Data shown Start Marker
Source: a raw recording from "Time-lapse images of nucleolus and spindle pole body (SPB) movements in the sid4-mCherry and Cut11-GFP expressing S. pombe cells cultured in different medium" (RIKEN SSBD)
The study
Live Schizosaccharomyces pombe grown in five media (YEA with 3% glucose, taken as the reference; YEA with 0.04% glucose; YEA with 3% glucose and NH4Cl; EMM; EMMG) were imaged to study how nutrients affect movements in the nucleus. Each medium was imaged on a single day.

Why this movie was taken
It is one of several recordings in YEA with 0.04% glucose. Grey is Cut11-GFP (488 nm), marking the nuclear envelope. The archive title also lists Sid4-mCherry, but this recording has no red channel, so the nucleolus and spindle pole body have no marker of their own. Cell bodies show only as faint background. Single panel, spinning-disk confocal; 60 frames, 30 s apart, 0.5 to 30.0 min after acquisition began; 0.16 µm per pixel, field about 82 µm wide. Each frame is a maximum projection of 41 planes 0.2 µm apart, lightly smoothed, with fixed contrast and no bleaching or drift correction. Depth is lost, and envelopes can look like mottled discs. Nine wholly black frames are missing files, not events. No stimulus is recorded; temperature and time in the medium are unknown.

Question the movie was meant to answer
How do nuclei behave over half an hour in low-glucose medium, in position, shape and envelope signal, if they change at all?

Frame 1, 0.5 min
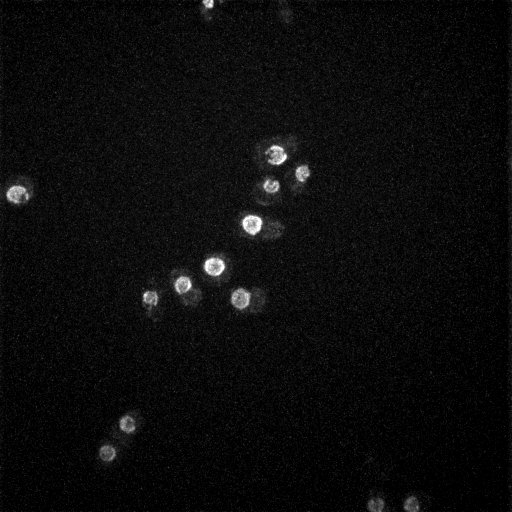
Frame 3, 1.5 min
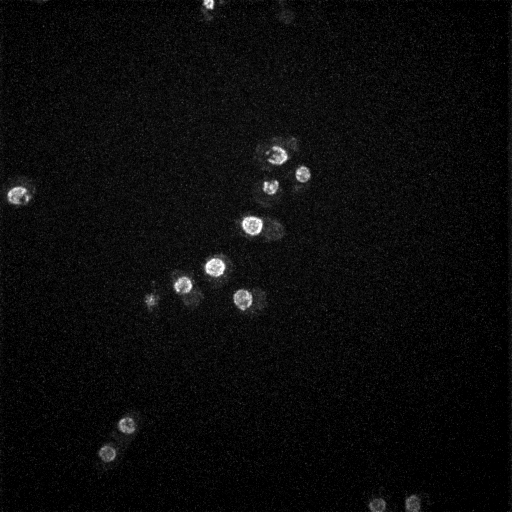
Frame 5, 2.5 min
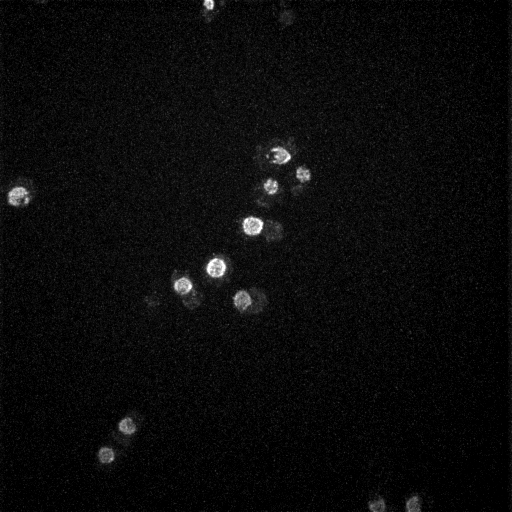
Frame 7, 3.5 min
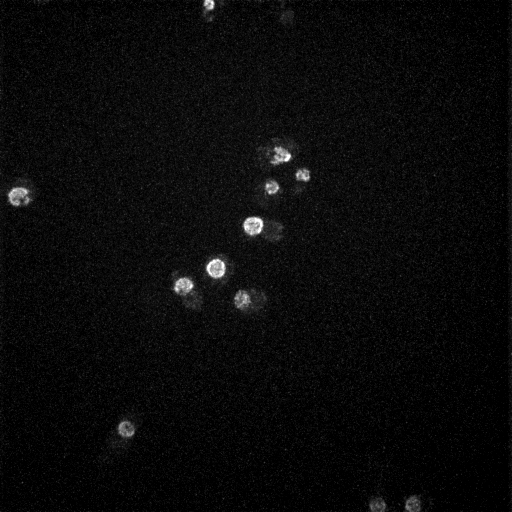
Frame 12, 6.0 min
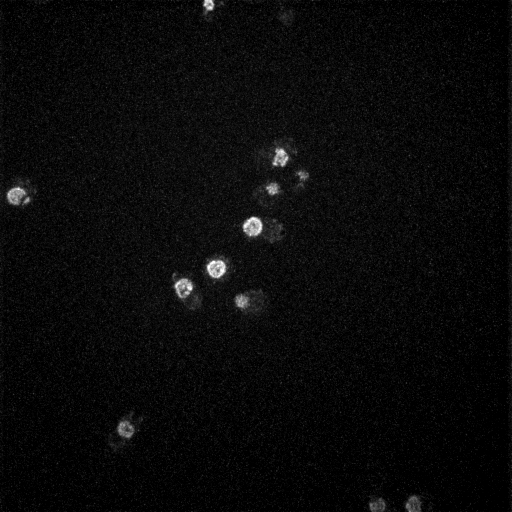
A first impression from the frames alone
A broad pore-poor face keeps its direction for half an hour while the outline is repeatedly remodelled. Frames show: the Cut11 rim is open or dark on the same flank at 0.5, 2.5, 14.5, 25.0 and 30.0 min, while the envelope passes through pointed, ragged, rounded, lobed, oval and notched outlines. Established: pores are sparser over the nucleolus, and the pore-excluded zone at the spindle pole body is far narrower than this face. Inference: the nucleus rocks but does not turn over, so something holds its orientation, such as a nucleolus-side tether, an organelle contact (a nucleus-vacuole-like junction or a pressing vacuole) or pore clustering. The contrast seems stronger than a nucleolus alone usually gives, so a low-glucose change in pore distribution or an organelle contact is possible. It is one nucleus, with neither structure marked.

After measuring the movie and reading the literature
Dim side of yeast nucleus stays put
One side of a fission yeast nucleus stays poor in nuclear-pore signal and faces roughly the same way for half an hour, but similar sides occur in sugar-rich cells, where they usually lie beside a red-marked body that is probably the nucleolus, so low sugar need not be the cause.

What lies under the dim side of this nucleus cannot be tested here: nothing marks its nucleolus or vacuoles, and there are no z-slices. What is seen is one nucleus whose Cut11-GFP rim is dim or open on the left to upper left for half an hour. In 47 of 51 usable frames the dim direction is within 45 degrees of its mean. Its wandering levels off, so the nucleus rocks without visibly turning over. The measure depends on the chosen centre, and a 2-pixel shift right reverses it, but the gap is plain by eye.

Projection could mislead. Simulated nuclei with evenly scattered pores, projected the same way, often show one dim side by chance, more so when cut by the stack edge. They do not share a direction, so only the persistence stands. Several neighbours dim with this nucleus early on, which suggests partial loss from the stack. Its area follows this, so some apparent remodelling is probably artefact; roundness does not, so some deformation is likely real.

Persistence is not peculiar to low glucose. A well-held dim side (resultant 0.7 or more) occurs in 15 of 24 measured nuclei in three low-glucose movies, 29 of 56 in two 3% glucose movies and 7 of 12 in one EMM movie. It is common, not universal.

In 3% glucose a red marker, probably nucleolar, gives a landmark. Where it sits off-centre, the dim side lies within 45 degrees of it in 27 of 35 and 12 of 21 nuclei, more than chance and robust to centre errors. One such nucleus has the same open outline, with the red body in the gap. Against this, 8 of those 56 are more than 90 degrees off, alignment is poorer when the body is central, and EMM gives only 5 of 10, with its two strongest nuclei pointing away.

Low glucose does not deepen the contrast: modulation does not differ, and the dark-to-bright ratio shows slightly less contrast.

The nearest paper opened, PMC8967992, reports about 20% fewer pores over the nucleolus. In simulation that alone is too weak to hold direction as firmly as here, so a stable pore pattern or another cause must contribute. I therefore put the nucleolus-facing envelope at about 65%, a chance sparse patch on a non-rolling nucleus at 15%, a pressing organelle at 8%, truncation at 7% and a low-glucose change at 3%. No tether was tested. All that is left as new is the half-hour persistence. No source paper was found.

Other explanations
1. Chance sparse patch in a stable pore pattern on a nucleus that does not roll, about 0.15. For: uniform pores alone give modulation 0.12 (95th percentile 0.26). Against: 3% alignment with the red body shows dark sides are not random there. Not tested in A.
2. Pressing vacuole or nucleus-vacuole-type contact, about 0.08. For: deep notch and speck in A; far-left nucleus H has a dark pocket with a bright outer arc. Against: a similar shape surrounds the red body in 3% glucose. No marker here.
3. Stack-edge truncation plus projection, about 0.07 for the dark side. For: A, B, C, G dim together; simulated truncation raises modulation to 0.16-0.20. Against: it gives no shared direction (R 0.04-0.05); the face is dark at frames 1-5 and after recovery at 51-60; modulation hardly follows the dimming (r 0.22). An obliquely placed or tilted dim patch was not simulated.
4. Low-glucose pore redistribution, about 0.03. Against: modulation is not greater. The dark/bright ratio differs the other way (0.564 against 0.513, p 0.034), meaning less contrast in low glucose. One day per medium and contrast set per movie limit this test.
5. SPB exclusion zone, about 0.02: about 200 nm wide, while about 75 deg of A's rim is below 0.65.

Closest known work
PMC8967992 (Varberg et al. 2022; passages opened): nearest. Same: S. pombe pore density is reduced (about 20%) over the nucleolus-facing envelope; SPB exclusion zone about 200 nm. Differs: the passages read show no half-hour tracking of that side and no 0.04% glucose. Left as new: only that a dim side can hold its direction for 30 min, seen here without a marker in A.
PMC1993828 (passages opened): vesicle-like model of nuclear shape; no persistent pore-poor side in those passages.
PMC8015250, PMC6829894, PMC7610967 (listings only, not opened): nuclear movement, nuclear mechanics, nucleus-vacuole junctions.

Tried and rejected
First crops were centred on neighbour B and redone on A.
B's dark face shifts gradually late in the movie.
Shifted centre reverses A's angle, so the two-colour test was rerun with jittered and combined centres.
Greater low-glucose contrast: rejected.
Shared optical direction: not supported, as A, H and I face 155, -50 and 0 deg; but D, E and F all face about -80 to -100, so a weak shared bias there is possible.
EMM alignment: not established.
Contrast depth as evidence of a special face: dropped after simulation.
Counts differ slightly between calls (3YEA_field8: 19, 20 or 21) with how frames lacking a red reading were averaged and which frames were sampled.
Data shown End Marker
* [Aim of the exercise]: In the data above, retype exactly and only the lines between the one holding "Live Schizosaccharomyces pombe" and the one holding "Why this movie was taken", inclusive.

* [Task answer]:
Live Schizosaccharomyces pombe grown in five media (YEA with 3% glucose, taken as the reference; YEA with 0.04% glucose; YEA with 3% glucose and NH4Cl; EMM; EMMG) were imaged to study how nutrients affect movements in the nucleus. Each medium was imaged on a single day.

Why this movie was taken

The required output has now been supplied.